● TRY IT
Below are records with pictures. Reproduce exactly the lines from the line with "The authors mix" to the line with "Frame 28, 135", inclusive, and leave each picture out.

Dataset excerpts

◆ ◆ ◆

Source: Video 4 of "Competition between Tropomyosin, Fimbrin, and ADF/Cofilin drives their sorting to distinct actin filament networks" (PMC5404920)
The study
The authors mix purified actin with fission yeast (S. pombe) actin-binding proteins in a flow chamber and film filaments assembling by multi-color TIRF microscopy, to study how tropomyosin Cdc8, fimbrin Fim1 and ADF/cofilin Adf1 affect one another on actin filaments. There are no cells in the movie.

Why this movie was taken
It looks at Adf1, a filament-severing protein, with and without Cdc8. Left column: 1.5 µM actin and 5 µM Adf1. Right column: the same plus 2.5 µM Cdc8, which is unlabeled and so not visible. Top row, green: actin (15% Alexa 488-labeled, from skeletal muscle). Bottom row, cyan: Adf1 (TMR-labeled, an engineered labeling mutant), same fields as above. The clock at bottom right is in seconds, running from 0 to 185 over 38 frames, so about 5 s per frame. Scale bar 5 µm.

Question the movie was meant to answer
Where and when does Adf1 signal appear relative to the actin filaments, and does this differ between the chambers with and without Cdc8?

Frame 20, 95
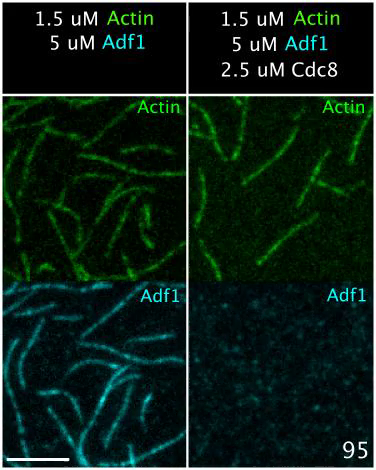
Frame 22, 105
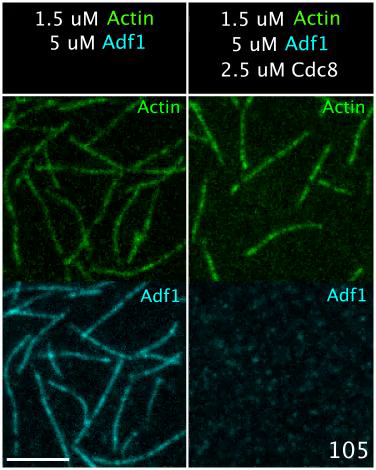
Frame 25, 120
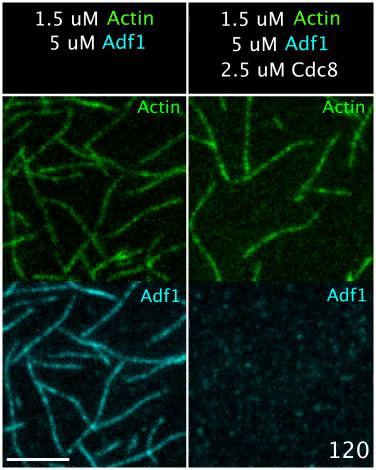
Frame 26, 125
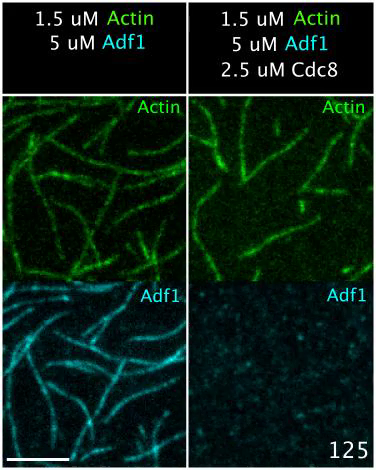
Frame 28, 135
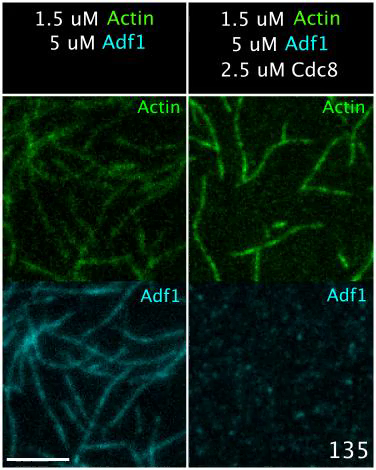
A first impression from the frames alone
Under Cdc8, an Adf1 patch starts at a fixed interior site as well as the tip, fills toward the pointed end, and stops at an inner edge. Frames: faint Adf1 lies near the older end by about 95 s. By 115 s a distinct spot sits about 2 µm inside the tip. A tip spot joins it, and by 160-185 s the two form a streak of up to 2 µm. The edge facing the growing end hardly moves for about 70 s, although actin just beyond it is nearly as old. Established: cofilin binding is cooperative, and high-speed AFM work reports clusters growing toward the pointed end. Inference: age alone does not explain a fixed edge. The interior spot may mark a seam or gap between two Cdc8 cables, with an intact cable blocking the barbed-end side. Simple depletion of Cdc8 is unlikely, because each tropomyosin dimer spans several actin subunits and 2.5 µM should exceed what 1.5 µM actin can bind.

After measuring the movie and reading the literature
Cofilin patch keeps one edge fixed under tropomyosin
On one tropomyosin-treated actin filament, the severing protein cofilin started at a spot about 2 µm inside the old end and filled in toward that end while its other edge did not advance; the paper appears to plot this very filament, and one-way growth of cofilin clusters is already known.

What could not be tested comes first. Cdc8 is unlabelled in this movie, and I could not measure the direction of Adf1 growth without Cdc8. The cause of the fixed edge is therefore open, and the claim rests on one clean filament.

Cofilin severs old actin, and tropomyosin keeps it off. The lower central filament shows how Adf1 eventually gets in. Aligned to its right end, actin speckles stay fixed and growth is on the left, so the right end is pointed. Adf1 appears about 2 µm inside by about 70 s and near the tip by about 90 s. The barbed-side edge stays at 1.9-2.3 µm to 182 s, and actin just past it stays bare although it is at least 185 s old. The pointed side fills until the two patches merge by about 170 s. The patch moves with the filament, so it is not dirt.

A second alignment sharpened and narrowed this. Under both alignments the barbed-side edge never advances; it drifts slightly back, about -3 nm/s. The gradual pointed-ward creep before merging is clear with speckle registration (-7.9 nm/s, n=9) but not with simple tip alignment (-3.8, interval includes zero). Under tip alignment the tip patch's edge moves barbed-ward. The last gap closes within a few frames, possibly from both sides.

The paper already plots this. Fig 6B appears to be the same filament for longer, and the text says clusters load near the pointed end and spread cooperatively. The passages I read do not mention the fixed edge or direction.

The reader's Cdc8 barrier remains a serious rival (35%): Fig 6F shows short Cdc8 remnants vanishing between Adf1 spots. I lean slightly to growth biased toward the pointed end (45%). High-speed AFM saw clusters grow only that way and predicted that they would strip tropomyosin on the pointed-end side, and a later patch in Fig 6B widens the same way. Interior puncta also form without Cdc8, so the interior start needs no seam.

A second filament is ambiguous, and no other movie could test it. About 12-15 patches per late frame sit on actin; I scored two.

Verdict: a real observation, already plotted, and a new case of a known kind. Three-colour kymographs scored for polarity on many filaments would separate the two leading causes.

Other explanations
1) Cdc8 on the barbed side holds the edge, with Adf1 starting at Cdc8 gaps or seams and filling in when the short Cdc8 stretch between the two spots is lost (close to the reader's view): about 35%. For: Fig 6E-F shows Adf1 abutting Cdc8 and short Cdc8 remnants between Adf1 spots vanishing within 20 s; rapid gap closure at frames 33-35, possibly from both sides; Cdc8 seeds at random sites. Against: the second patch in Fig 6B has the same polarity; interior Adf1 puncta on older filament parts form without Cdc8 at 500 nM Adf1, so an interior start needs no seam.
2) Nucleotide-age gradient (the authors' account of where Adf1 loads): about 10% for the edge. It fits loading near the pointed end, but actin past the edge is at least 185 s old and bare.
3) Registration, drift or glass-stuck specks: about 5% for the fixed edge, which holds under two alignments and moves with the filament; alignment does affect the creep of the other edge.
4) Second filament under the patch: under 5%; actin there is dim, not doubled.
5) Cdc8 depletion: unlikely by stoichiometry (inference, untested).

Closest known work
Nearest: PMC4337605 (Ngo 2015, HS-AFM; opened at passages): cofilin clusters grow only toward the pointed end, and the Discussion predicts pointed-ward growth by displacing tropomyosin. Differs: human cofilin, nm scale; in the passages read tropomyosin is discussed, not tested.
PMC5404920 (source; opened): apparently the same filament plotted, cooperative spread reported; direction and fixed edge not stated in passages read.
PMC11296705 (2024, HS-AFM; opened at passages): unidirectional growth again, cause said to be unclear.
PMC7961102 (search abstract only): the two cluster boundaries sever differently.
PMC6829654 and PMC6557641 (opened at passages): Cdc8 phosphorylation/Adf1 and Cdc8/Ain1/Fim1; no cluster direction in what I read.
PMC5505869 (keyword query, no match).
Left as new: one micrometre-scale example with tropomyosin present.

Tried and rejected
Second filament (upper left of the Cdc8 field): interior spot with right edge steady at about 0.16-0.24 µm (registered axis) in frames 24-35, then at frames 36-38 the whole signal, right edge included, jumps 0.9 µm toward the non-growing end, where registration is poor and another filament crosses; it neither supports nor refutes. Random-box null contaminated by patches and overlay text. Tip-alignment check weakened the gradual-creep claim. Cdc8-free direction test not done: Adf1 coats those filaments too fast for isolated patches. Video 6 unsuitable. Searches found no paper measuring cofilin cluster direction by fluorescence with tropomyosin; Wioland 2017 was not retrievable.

◆ ◆ ◆

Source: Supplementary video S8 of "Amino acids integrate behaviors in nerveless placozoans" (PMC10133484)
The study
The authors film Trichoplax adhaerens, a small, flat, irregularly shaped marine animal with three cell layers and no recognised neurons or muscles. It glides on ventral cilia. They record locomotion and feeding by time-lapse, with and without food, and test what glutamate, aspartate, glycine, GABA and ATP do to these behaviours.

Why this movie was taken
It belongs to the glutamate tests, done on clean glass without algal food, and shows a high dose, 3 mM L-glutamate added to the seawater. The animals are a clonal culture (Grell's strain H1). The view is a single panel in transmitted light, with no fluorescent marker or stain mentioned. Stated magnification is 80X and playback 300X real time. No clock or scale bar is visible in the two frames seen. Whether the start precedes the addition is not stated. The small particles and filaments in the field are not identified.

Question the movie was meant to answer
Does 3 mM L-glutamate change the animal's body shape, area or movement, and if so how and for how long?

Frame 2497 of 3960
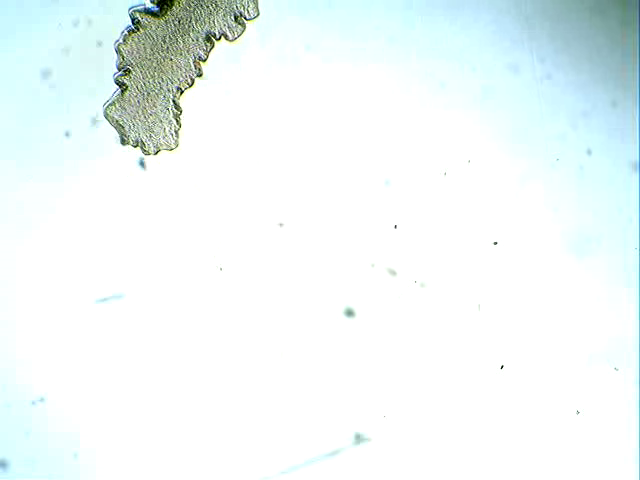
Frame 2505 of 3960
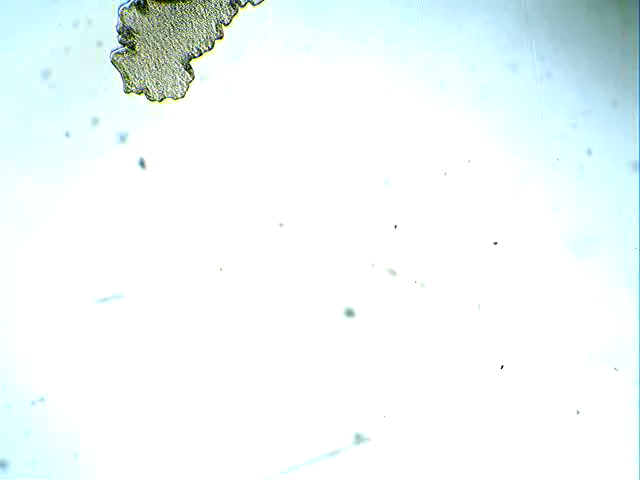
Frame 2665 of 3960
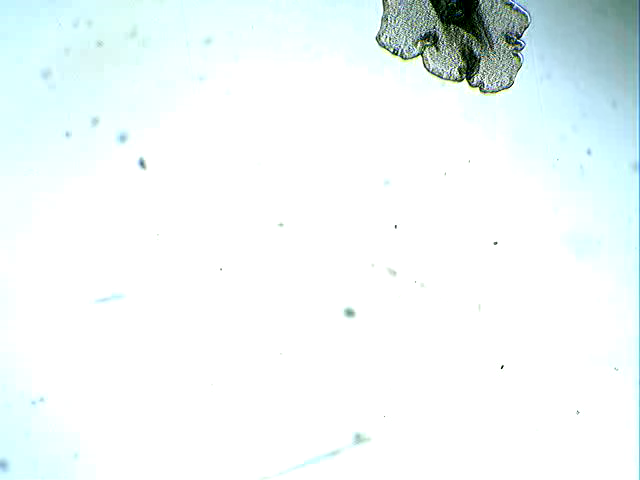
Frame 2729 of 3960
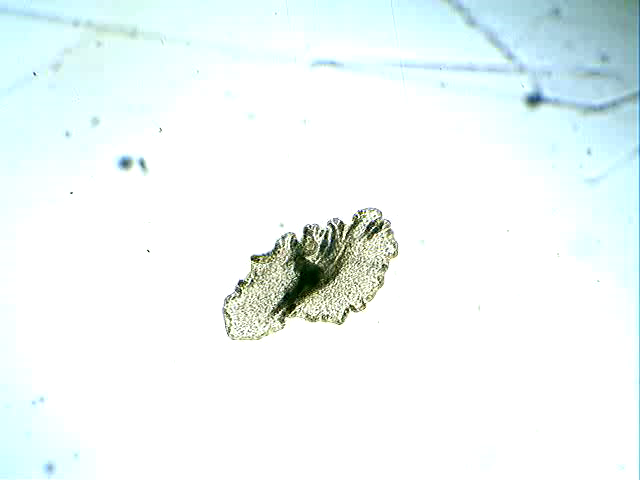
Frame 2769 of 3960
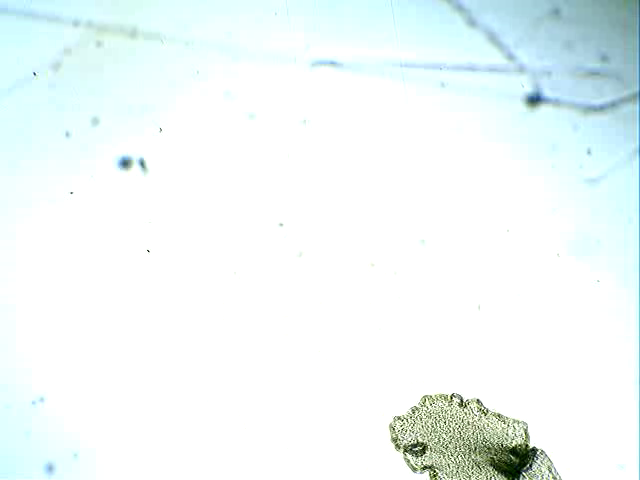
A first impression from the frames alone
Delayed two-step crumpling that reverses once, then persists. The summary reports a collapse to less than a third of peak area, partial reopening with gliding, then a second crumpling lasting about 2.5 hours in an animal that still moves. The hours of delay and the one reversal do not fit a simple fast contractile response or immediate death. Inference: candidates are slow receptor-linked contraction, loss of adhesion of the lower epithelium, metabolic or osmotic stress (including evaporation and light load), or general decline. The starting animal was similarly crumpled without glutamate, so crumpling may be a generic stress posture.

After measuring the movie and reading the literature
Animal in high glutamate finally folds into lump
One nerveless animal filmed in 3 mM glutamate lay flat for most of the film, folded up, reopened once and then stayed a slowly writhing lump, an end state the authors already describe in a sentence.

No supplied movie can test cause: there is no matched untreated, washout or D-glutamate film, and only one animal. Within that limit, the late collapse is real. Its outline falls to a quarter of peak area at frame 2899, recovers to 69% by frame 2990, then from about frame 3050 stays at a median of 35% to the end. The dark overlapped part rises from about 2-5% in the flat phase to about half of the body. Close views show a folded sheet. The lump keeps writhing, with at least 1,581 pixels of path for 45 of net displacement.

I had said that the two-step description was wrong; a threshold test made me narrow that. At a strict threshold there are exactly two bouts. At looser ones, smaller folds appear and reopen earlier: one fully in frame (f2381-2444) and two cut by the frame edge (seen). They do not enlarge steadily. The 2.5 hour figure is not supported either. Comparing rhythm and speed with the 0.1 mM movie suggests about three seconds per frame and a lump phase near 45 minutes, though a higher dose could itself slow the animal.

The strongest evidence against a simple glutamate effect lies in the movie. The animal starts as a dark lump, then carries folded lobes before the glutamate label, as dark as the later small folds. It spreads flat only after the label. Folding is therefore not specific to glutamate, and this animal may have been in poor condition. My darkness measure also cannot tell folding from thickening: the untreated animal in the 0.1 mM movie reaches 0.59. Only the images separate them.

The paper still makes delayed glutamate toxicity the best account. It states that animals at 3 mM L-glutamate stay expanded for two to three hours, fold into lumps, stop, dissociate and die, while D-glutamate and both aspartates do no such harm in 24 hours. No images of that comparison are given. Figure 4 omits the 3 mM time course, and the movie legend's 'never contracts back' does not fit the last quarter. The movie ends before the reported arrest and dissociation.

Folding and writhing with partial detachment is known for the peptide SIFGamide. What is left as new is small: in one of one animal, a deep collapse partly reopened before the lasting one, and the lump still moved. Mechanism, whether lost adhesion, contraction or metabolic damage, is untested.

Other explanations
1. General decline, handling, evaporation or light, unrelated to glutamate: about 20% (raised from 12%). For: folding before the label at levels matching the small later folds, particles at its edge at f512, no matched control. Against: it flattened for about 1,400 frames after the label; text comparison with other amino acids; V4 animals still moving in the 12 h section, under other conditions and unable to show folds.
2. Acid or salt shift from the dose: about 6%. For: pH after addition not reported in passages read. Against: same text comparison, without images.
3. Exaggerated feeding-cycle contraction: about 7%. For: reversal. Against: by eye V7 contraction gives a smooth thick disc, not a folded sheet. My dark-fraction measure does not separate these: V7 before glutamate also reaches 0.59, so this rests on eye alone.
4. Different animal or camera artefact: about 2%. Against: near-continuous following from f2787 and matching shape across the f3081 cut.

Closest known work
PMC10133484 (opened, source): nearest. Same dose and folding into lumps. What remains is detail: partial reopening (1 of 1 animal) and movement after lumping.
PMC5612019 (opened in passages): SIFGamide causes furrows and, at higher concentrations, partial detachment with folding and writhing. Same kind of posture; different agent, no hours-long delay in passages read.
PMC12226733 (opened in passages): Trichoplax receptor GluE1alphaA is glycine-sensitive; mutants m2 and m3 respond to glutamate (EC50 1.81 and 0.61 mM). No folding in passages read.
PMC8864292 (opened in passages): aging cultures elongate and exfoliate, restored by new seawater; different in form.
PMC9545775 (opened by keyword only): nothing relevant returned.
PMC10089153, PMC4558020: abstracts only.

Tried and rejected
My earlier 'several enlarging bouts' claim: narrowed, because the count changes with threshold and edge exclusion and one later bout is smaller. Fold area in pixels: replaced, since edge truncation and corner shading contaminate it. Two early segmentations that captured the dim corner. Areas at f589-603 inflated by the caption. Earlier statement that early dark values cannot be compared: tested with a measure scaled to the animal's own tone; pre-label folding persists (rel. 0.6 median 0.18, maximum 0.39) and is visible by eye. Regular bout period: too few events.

◆ ◆ ◆

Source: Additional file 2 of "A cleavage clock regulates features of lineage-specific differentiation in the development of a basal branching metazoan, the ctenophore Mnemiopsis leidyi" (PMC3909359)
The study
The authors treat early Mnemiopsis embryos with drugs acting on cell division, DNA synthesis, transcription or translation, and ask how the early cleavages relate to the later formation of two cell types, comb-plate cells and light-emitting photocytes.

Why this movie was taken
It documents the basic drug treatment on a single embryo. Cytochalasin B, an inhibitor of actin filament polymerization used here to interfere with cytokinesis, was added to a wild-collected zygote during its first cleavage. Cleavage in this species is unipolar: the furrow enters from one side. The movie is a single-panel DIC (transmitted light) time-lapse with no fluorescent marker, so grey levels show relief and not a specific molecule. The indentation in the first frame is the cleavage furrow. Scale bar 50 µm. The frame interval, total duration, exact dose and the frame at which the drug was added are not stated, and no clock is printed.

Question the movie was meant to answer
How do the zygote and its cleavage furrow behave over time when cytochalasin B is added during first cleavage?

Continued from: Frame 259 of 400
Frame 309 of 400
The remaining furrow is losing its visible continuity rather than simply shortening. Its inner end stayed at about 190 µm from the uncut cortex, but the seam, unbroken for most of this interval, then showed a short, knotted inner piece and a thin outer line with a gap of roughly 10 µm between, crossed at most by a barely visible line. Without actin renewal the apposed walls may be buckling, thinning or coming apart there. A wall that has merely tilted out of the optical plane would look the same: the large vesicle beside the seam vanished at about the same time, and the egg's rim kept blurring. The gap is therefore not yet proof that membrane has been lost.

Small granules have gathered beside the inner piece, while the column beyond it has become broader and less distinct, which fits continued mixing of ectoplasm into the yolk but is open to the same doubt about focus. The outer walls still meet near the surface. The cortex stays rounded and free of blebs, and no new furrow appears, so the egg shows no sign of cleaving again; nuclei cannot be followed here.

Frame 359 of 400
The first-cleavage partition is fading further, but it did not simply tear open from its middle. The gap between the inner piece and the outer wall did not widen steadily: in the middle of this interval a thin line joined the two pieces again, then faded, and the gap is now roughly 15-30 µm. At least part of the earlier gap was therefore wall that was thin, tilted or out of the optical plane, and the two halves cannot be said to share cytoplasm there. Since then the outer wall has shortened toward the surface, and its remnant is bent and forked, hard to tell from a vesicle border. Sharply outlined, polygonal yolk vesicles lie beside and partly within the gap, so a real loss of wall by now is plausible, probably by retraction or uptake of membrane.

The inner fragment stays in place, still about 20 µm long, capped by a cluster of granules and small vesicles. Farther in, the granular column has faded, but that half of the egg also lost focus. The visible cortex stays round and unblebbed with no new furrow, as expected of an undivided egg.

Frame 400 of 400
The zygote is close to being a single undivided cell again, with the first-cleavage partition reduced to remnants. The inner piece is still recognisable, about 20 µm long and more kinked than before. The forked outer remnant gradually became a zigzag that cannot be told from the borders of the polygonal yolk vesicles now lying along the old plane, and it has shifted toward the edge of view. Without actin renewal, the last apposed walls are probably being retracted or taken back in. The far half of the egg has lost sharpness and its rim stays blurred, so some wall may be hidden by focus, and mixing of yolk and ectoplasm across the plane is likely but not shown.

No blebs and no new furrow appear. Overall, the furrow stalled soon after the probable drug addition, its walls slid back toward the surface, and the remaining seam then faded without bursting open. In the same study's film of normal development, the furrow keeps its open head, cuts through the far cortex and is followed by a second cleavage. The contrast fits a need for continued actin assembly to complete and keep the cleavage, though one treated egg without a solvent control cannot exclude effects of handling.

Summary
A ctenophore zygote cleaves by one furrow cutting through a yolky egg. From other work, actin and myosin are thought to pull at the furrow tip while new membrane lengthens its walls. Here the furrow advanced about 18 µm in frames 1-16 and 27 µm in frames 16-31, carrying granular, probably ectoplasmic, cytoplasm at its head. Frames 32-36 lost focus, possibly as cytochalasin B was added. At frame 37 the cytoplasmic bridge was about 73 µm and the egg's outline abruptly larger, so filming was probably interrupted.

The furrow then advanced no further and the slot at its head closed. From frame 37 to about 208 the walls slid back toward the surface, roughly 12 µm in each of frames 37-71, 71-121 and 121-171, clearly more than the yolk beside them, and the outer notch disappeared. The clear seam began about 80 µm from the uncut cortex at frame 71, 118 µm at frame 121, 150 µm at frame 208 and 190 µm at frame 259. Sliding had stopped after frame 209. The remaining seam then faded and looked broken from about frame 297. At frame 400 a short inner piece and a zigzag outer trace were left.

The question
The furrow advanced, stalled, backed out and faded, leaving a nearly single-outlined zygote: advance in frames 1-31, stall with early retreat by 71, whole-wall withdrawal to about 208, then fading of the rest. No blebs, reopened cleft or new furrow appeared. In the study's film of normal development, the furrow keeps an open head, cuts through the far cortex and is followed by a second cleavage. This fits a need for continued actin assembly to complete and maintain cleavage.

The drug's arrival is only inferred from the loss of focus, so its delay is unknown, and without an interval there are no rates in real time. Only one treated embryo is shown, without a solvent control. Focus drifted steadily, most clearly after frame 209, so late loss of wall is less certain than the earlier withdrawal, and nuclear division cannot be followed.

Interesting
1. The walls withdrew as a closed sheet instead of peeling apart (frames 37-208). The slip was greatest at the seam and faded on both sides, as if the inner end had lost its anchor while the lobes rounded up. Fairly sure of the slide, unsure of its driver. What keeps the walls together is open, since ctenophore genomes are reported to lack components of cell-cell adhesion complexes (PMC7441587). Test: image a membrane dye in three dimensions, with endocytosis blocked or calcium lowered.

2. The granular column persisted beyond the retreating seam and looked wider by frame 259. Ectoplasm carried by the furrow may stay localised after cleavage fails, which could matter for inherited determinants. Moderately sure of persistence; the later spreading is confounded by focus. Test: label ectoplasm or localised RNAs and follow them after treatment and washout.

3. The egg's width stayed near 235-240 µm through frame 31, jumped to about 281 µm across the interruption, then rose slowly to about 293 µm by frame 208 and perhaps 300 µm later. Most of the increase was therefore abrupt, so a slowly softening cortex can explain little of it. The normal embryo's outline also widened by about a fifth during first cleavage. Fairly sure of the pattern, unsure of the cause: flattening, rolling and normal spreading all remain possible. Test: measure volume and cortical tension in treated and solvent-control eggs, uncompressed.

◆ ◆ ◆

● RESPONSE
The authors mix purified actin with fission yeast (S. pombe) actin-binding proteins in a flow chamber and film filaments assembling by multi-color TIRF microscopy, to study how tropomyosin Cdc8, fimbrin Fim1 and ADF/cofilin Adf1 affect one another on actin filaments. There are no cells in the movie.

Why this movie was taken
It looks at Adf1, a filament-severing protein, with and without Cdc8. Left column: 1.5 µM actin and 5 µM Adf1. Right column: the same plus 2.5 µM Cdc8, which is unlabeled and so not visible. Top row, green: actin (15% Alexa 488-labeled, from skeletal muscle). Bottom row, cyan: Adf1 (TMR-labeled, an engineered labeling mutant), same fields as above. The clock at bottom right is in seconds, running from 0 to 185 over 38 frames, so about 5 s per frame. Scale bar 5 µm.

Question the movie was meant to answer
Where and when does Adf1 signal appear relative to the actin filaments, and does this differ between the chambers with and without Cdc8?

Frame 20, 95
Frame 22, 105
Frame 25, 120
Frame 26, 125
Frame 28, 135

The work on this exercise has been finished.